Rubinger Luc, Gazendam Aaron, Ekhtiari Seper, Bhandari Mohit
Division of Orthopaedics, Department of Surgery, McMaster University, Hamilton, ON Canada; Centre for Evidence-Based Orthopaedics, 293 Wellington St. N, Suite 110, Hamilton, ON L8L 8E7 Canada.
Division of Orthopaedics, Department of Surgery, McMaster University, Hamilton, ON Canada; Centre for Evidence-Based Orthopaedics, 293 Wellington St. N, Suite 110, Hamilton, ON L8L 8E7 Canada.
Injury. 2023 May;54 Suppl 3:S69-S73. doi: 10.1016/j.injury.2022.01.046. Epub 2022 Feb 1.
Artificial intelligence (AI) is a broad term referring to the application of computational algorithms that can analyze large data sets to classify, predict, or gain useful conclusions. Under the umbrella of AI is machine learning (ML). ML is the process of building or learning statistical models using previously observed real world data to predict outcomes, or categorize observations based on 'training' provided by humans. These predictions are then applied to future data, all the while folding in the new data into its perpetually improving and calibrated statistical model. The future of AI and ML in healthcare research is exciting and expansive. AI and ML are becoming cornerstones in the medical and healthcare-research domains and are integral in our continued processing and capitalization of robust patient EMR data. Considerations for the use and application of ML in healthcare settings include assessing the quality of data inputs and decision-making that serve as the foundations of the ML model, ensuring the end-product is interpretable, transparent, and ethical concerns are considered throughout the development process. The current and future applications of ML include improving the quality and quantity of data collected from EMRs to improve registry data, utilizing these robust datasets to improve and standardized research protocols and outcomes, clinical decision-making applications, natural language processing and improving the fundamentals of value-based care, to name only a few.

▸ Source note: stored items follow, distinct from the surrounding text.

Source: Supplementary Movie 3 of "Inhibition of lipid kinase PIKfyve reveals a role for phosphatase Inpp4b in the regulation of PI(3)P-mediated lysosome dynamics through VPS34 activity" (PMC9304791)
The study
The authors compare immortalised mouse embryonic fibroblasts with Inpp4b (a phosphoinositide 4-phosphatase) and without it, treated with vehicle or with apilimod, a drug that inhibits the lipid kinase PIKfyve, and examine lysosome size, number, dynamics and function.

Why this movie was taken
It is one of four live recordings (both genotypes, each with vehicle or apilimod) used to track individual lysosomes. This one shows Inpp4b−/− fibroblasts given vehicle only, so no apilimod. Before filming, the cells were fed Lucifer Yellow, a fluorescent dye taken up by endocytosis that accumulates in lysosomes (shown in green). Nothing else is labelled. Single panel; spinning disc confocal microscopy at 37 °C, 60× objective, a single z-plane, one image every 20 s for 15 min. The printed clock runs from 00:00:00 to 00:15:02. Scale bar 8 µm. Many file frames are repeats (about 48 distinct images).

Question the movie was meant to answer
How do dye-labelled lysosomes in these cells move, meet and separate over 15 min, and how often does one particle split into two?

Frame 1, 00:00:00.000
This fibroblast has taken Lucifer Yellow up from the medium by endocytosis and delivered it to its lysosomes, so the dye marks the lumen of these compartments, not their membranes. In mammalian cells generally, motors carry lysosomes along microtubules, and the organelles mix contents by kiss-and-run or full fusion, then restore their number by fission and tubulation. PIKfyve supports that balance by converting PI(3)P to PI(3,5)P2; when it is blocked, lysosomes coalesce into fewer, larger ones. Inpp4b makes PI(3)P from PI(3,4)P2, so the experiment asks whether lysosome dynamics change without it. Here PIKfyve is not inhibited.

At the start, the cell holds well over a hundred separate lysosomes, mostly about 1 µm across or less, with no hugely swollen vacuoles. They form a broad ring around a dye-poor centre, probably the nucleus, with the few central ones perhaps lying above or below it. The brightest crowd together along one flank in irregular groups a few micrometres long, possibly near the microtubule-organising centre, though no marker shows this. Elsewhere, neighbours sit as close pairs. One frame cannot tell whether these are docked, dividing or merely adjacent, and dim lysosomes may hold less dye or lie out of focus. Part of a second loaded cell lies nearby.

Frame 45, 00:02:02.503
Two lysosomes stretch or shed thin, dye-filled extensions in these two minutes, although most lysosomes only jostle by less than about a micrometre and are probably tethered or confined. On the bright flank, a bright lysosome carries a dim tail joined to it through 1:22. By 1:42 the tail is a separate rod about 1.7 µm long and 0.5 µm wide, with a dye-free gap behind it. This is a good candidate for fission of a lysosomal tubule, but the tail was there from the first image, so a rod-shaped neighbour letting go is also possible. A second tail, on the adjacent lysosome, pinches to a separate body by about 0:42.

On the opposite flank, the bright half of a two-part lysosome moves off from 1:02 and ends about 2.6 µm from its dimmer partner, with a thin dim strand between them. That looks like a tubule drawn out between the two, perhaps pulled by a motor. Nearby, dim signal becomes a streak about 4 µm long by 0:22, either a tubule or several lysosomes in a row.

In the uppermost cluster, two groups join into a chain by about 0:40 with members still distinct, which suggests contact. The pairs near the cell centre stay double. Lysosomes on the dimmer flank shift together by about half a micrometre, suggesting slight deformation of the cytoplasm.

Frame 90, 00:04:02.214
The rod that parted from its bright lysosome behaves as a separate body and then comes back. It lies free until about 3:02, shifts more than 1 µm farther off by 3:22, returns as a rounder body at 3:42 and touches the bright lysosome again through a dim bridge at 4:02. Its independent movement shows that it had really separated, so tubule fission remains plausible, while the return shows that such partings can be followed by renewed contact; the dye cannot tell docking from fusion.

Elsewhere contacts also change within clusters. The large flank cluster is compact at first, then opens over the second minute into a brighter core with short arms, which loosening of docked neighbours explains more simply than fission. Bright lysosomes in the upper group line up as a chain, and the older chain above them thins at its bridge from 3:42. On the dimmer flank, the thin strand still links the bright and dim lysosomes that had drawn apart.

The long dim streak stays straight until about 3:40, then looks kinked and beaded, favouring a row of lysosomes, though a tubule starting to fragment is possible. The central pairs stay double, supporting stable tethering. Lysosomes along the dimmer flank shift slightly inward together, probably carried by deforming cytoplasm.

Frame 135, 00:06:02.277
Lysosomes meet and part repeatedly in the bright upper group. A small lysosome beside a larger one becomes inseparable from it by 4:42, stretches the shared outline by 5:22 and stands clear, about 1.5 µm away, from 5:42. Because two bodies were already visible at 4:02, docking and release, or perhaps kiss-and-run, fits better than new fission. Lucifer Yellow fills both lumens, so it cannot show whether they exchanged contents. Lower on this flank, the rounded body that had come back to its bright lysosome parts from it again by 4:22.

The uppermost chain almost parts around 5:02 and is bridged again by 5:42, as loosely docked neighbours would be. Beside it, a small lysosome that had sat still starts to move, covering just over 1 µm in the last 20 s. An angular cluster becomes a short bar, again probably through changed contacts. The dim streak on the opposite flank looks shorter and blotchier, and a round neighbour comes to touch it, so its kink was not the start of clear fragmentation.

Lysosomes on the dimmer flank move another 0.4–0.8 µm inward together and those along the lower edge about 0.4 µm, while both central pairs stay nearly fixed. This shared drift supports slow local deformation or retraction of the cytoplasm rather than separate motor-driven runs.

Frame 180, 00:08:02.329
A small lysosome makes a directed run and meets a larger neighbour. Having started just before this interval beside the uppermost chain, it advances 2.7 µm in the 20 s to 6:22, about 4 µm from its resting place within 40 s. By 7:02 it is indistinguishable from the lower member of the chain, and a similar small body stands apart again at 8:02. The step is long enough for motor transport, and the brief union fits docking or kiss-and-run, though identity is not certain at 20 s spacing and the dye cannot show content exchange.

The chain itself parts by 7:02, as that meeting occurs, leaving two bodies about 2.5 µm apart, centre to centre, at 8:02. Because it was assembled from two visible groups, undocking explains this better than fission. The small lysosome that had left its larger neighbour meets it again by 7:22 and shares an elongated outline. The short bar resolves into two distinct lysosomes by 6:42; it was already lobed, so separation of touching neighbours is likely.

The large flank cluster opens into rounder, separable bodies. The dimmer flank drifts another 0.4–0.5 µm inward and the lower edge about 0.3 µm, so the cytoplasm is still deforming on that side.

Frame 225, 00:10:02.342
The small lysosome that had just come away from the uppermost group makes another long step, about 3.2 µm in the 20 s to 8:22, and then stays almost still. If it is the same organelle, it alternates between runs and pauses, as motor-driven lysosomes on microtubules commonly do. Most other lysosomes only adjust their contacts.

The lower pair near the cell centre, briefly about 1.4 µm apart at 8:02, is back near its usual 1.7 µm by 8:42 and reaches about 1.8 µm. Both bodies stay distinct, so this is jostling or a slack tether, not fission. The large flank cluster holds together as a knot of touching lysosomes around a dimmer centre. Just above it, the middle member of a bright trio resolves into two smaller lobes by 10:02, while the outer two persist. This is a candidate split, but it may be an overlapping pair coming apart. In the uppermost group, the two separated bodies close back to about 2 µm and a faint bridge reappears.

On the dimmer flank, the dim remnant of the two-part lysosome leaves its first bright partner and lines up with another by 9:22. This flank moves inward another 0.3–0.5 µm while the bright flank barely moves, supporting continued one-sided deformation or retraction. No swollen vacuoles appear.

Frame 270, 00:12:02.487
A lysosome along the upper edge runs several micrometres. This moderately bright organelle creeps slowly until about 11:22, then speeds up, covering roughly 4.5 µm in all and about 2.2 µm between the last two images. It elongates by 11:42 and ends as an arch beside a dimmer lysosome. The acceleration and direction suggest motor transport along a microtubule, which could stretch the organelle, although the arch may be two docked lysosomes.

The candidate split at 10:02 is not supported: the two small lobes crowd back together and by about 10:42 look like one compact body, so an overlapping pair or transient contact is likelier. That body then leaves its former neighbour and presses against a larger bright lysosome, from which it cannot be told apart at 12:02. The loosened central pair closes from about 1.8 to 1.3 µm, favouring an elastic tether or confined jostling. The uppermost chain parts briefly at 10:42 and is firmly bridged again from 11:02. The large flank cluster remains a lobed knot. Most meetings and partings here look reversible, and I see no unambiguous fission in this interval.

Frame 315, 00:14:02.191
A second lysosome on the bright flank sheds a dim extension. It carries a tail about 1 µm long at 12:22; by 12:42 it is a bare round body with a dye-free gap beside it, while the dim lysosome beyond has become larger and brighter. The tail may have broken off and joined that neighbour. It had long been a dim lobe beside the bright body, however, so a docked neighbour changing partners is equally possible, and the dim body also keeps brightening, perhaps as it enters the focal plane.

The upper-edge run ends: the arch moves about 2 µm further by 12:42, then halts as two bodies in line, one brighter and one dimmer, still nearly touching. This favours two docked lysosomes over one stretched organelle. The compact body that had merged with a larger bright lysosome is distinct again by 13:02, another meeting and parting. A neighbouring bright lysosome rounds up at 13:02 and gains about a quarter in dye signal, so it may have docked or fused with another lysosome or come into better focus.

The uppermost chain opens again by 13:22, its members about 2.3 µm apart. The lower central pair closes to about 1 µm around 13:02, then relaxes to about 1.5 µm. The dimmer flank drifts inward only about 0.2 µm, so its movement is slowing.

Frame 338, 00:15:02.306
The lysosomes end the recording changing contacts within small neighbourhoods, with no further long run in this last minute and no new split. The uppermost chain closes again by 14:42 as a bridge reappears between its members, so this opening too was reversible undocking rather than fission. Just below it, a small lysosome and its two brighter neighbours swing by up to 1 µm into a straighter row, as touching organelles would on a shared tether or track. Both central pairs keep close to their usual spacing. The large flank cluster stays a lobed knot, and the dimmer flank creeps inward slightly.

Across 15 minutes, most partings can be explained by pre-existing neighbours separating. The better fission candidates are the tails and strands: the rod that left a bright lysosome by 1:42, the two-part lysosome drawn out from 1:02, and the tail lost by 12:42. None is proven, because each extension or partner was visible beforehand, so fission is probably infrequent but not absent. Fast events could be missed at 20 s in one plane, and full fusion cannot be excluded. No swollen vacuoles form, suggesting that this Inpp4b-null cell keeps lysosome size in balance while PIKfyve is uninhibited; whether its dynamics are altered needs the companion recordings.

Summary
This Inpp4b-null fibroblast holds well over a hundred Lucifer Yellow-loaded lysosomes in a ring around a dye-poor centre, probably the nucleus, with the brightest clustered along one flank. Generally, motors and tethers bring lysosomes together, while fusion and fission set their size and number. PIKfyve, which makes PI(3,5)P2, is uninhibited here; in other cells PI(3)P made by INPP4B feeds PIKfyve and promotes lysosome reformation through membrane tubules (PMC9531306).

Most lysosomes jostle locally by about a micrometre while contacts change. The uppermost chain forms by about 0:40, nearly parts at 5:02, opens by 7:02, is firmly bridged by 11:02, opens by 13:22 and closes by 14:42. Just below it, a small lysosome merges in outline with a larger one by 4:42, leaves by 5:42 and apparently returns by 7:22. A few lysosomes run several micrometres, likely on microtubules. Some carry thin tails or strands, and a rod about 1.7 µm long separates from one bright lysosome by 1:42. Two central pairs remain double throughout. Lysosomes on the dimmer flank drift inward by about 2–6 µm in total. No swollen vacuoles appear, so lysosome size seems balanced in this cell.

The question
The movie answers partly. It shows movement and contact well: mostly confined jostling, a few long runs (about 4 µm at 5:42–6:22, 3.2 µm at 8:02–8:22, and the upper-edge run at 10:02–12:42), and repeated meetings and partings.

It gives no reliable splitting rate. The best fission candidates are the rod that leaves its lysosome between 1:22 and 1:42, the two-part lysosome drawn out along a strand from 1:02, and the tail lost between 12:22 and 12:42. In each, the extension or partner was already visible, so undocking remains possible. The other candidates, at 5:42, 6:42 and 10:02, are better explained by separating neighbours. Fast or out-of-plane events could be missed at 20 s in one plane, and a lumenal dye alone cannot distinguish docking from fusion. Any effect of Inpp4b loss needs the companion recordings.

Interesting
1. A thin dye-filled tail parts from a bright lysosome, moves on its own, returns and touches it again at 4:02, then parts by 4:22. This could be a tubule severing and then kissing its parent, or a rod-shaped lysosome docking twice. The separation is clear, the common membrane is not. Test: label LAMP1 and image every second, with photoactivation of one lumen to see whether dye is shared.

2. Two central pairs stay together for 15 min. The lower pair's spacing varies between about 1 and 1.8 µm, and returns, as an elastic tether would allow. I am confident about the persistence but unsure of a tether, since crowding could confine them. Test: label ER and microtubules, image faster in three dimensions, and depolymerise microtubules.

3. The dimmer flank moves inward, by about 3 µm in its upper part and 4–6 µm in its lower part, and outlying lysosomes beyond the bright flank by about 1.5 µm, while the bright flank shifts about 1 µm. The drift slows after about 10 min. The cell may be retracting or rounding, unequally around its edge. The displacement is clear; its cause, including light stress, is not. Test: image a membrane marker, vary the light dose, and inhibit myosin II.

人工智能(AI)是一个广义术语,指的是应用能够分析大型数据集以进行分类、预测或得出有用结论的计算算法。机器学习(ML)属于人工智能范畴。机器学习是利用先前观察到的现实世界数据构建或学习统计模型以预测结果,或根据人类提供的“训练”对观察结果进行分类的过程。然后将这些预测应用于未来数据,同时将新数据融入其不断改进和校准的统计模型中。人工智能和机器学习在医疗保健研究中的未来令人兴奋且前景广阔。人工智能和机器学习正成为医学和医疗保健研究领域的基石,并且在我们持续处理和利用强大的患者电子病历(EMR)数据方面不可或缺。在医疗环境中使用和应用机器学习时需要考虑的因素包括评估作为机器学习模型基础的数据输入质量和决策,确保最终产品是可解释的、透明的,并且在整个开发过程中都要考虑伦理问题。机器学习当前和未来的应用包括提高从电子病历中收集的数据的质量和数量以改善登记数据,利用这些强大的数据集改进和标准化研究方案及结果、临床决策应用、自然语言处理以及改善基于价值的医疗保健的基础等等。